The entries shown below should be output exactly as they appear.

··········

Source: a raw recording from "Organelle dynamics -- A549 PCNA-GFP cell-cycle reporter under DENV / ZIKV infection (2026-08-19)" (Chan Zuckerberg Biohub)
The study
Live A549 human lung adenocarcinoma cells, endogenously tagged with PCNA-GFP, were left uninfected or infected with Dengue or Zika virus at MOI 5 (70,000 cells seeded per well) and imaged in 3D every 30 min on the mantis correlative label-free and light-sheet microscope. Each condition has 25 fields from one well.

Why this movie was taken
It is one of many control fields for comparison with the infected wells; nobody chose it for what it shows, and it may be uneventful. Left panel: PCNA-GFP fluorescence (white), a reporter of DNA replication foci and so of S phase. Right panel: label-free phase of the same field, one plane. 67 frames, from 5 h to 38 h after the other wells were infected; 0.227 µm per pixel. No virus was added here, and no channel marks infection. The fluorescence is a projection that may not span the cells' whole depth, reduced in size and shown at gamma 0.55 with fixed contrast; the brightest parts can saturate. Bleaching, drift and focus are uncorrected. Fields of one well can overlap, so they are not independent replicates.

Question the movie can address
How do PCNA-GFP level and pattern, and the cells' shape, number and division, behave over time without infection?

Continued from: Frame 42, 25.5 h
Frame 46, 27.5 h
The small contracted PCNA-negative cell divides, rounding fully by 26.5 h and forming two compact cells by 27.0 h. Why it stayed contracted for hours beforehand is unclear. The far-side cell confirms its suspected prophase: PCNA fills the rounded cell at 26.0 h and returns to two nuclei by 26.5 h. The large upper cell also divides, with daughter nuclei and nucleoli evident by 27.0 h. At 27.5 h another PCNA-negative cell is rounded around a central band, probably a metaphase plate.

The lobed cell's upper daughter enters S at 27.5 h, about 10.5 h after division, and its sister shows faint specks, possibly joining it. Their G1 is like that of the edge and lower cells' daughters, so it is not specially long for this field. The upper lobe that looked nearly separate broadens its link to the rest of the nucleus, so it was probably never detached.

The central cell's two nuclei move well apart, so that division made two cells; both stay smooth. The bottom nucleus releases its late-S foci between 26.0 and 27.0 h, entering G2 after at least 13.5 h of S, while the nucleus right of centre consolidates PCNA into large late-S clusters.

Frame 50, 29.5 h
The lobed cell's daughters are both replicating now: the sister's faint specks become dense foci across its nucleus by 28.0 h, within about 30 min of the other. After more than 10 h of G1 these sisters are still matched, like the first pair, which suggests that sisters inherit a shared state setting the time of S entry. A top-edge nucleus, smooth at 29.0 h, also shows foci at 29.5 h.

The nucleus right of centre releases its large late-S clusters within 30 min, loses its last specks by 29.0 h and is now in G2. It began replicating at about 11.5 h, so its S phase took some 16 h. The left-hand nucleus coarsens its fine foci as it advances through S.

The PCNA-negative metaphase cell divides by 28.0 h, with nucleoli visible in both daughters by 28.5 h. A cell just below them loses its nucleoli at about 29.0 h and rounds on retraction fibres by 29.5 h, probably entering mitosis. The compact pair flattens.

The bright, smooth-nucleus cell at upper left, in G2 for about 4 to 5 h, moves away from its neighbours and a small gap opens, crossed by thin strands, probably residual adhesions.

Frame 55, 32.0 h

··········

## RESPONSE TO THIS EXERCISE
Source: a raw recording from "Organelle dynamics -- A549 PCNA-GFP cell-cycle reporter under DENV / ZIKV infection (2026-08-19)" (Chan Zuckerberg Biohub)
The study
Live A549 human lung adenocarcinoma cells, endogenously tagged with PCNA-GFP, were left uninfected or infected with Dengue or Zika virus at MOI 5 (70,000 cells seeded per well) and imaged in 3D every 30 min on the mantis correlative label-free and light-sheet microscope. Each condition has 25 fields from one well.

Why this movie was taken
It is one of many control fields for comparison with the infected wells; nobody chose it for what it shows, and it may be uneventful. Left panel: PCNA-GFP fluorescence (white), a reporter of DNA replication foci and so of S phase. Right panel: label-free phase of the same field, one plane. 67 frames, from 5 h to 38 h after the other wells were infected; 0.227 µm per pixel. No virus was added here, and no channel marks infection. The fluorescence is a projection that may not span the cells' whole depth, reduced in size and shown at gamma 0.55 with fixed contrast; the brightest parts can saturate. Bleaching, drift and focus are uncorrected. Fields of one well can overlap, so they are not independent replicates.

Question the movie can address
How do PCNA-GFP level and pattern, and the cells' shape, number and division, behave over time without infection?

Continued from: Frame 42, 25.5 h
Frame 46, 27.5 h
The small contracted PCNA-negative cell divides, rounding fully by 26.5 h and forming two compact cells by 27.0 h. Why it stayed contracted for hours beforehand is unclear. The far-side cell confirms its suspected prophase: PCNA fills the rounded cell at 26.0 h and returns to two nuclei by 26.5 h. The large upper cell also divides, with daughter nuclei and nucleoli evident by 27.0 h. At 27.5 h another PCNA-negative cell is rounded around a central band, probably a metaphase plate.

The lobed cell's upper daughter enters S at 27.5 h, about 10.5 h after division, and its sister shows faint specks, possibly joining it. Their G1 is like that of the edge and lower cells' daughters, so it is not specially long for this field. The upper lobe that looked nearly separate broadens its link to the rest of the nucleus, so it was probably never detached.

The central cell's two nuclei move well apart, so that division made two cells; both stay smooth. The bottom nucleus releases its late-S foci between 26.0 and 27.0 h, entering G2 after at least 13.5 h of S, while the nucleus right of centre consolidates PCNA into large late-S clusters.

Frame 50, 29.5 h
The lobed cell's daughters are both replicating now: the sister's faint specks become dense foci across its nucleus by 28.0 h, within about 30 min of the other. After more than 10 h of G1 these sisters are still matched, like the first pair, which suggests that sisters inherit a shared state setting the time of S entry. A top-edge nucleus, smooth at 29.0 h, also shows foci at 29.5 h.

The nucleus right of centre releases its large late-S clusters within 30 min, loses its last specks by 29.0 h and is now in G2. It began replicating at about 11.5 h, so its S phase took some 16 h. The left-hand nucleus coarsens its fine foci as it advances through S.

The PCNA-negative metaphase cell divides by 28.0 h, with nucleoli visible in both daughters by 28.5 h. A cell just below them loses its nucleoli at about 29.0 h and rounds on retraction fibres by 29.5 h, probably entering mitosis. The compact pair flattens.

The bright, smooth-nucleus cell at upper left, in G2 for about 4 to 5 h, moves away from its neighbours and a small gap opens, crossed by thin strands, probably residual adhesions.

Frame 55, 32.0 h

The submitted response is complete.